**Problem statement**: Using the records below, give the number of lines where the word "TIMP" appears, with no further output.

**Data extracts**:
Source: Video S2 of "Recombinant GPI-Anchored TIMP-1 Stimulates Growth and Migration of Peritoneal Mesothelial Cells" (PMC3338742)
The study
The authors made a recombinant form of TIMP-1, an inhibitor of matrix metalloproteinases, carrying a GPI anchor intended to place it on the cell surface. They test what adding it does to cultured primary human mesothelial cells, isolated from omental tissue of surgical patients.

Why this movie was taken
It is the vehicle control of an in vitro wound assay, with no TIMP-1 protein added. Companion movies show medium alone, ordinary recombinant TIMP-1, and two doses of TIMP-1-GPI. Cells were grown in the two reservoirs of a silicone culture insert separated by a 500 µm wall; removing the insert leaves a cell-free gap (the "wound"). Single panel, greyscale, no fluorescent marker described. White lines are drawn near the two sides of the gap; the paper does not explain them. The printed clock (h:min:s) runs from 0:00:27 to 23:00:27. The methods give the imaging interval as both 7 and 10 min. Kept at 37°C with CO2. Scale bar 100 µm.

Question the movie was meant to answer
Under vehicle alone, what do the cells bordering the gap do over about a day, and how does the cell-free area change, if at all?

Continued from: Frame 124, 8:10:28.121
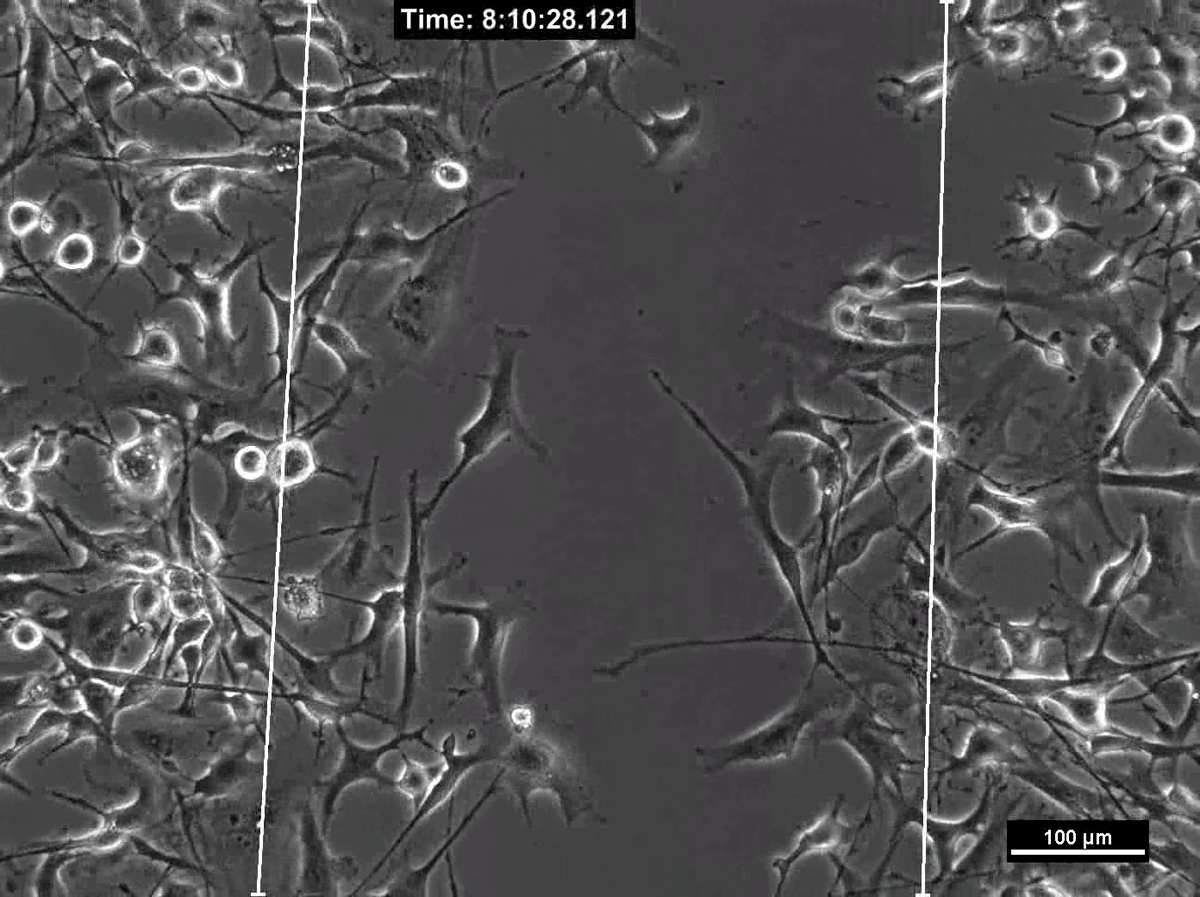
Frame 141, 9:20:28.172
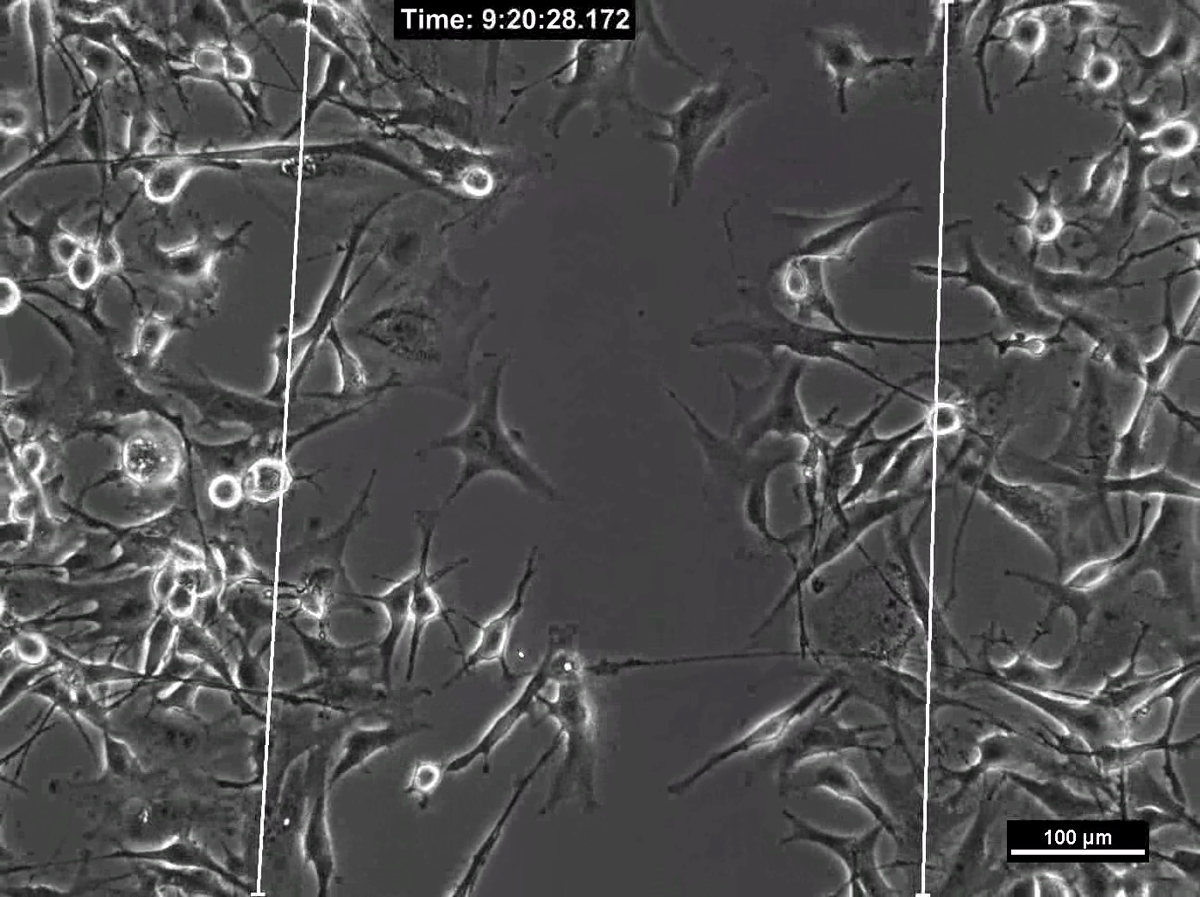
The edge cells come tip to edge across the gap for the first time, yet a single thread does not close it. At 9:00 the slender far-side process lies within about 10 µm of the near-side cell that had spread from beyond the field, and at 9:10-9:20 they touch or nearly touch. The process had largely stopped extending; the near-side cell closes the distance, mostly by moving along the gap toward the tip. It carries the damaged chain tip with it, which swells out a clear bleb from 8:20 and sits just where the process arrives. The process may therefore be meeting a dying cell as much as a living edge, and no junction can be inferred.

Elsewhere, cells let go and change polarity. The long far-side spindle loses its lower anchorage and shortens into a broader cell, its tip drawing back about 15 µm. The near-side cell below the leaderless stretch frees its tail and becomes star-shaped with little net advance, as often happens when no single front dominates.

The upper far-side cluster re-spreads, with one flattened cell gaining about 40 µm. More cells also spread in the upper gap, but broad bare areas remain on both sides of this meeting point.

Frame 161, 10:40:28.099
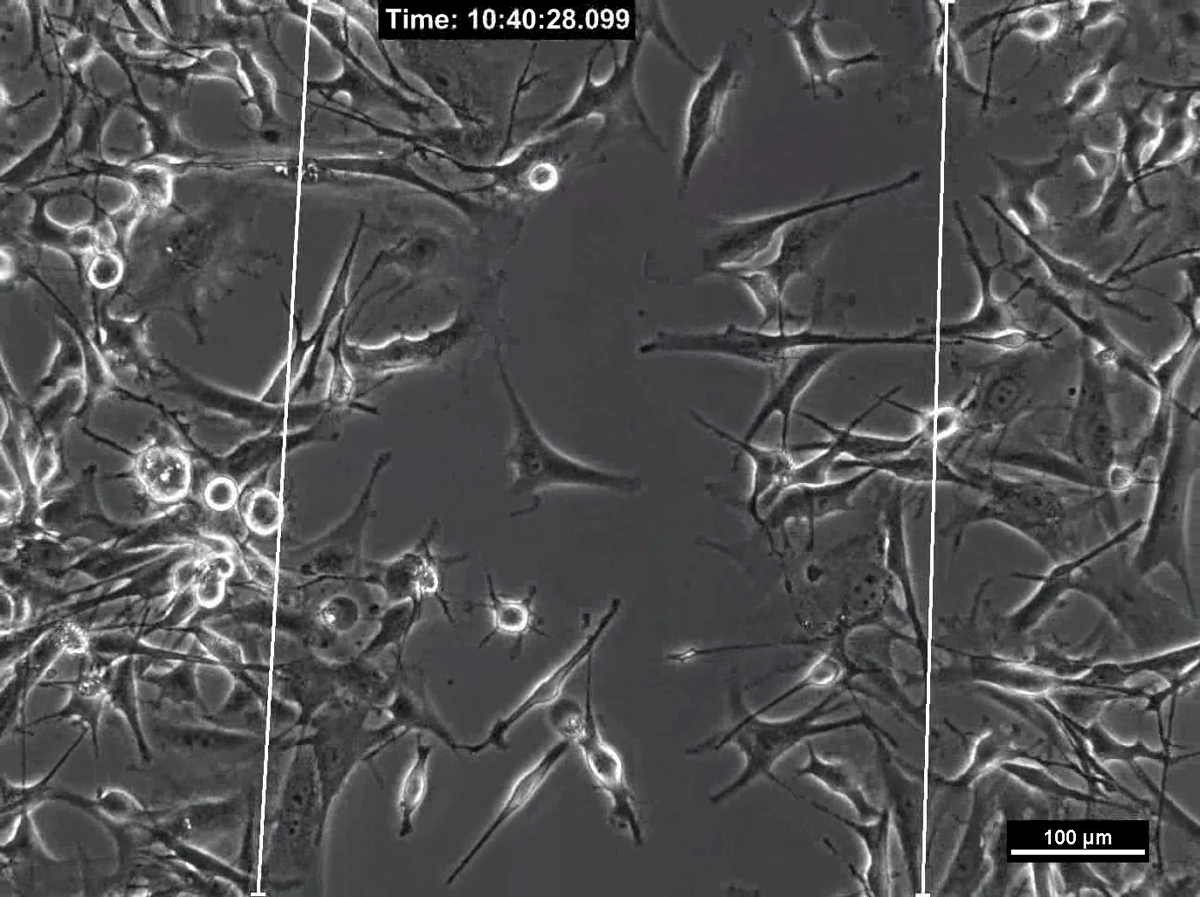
The single crossing fails, so the first contact probably never matured into a strong adhesion. The slender far-side process stays at or very close to its partner until about 10:00, while that cell narrows and moves off along the gap. By 10:10 the two are apart, and the process then withdraws: its tip ends about 60 µm back, with roughly 40 µm lost in the last 20 minutes. Meanwhile a neighbour of the partner stretches past the meeting point as an oblique spindle, its trailing end near a process from the near border.

Higher up, cells still advance. The star-shaped near-side cell regains a dominant front: its tip gains about 60 µm, reaching roughly 265 µm past the former wall, while its body follows more slowly. A far-side spindle extends about 50 µm, but their tips remain about 100 µm apart along the gap.

Elsewhere, a near-side spindle rounds within about 40 minutes, leaving spiky processes, without dividing by 10:40, while a rounded neighbour elongates again. The cell that blebbed at the near border becomes a clear, swollen sphere at 10:30, as uncleared apoptotic cells do in other cultures (PMC5216131). Cells therefore keep exchanging coverage, and the gap remains open.

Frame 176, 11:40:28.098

**Solution to this problem**: 3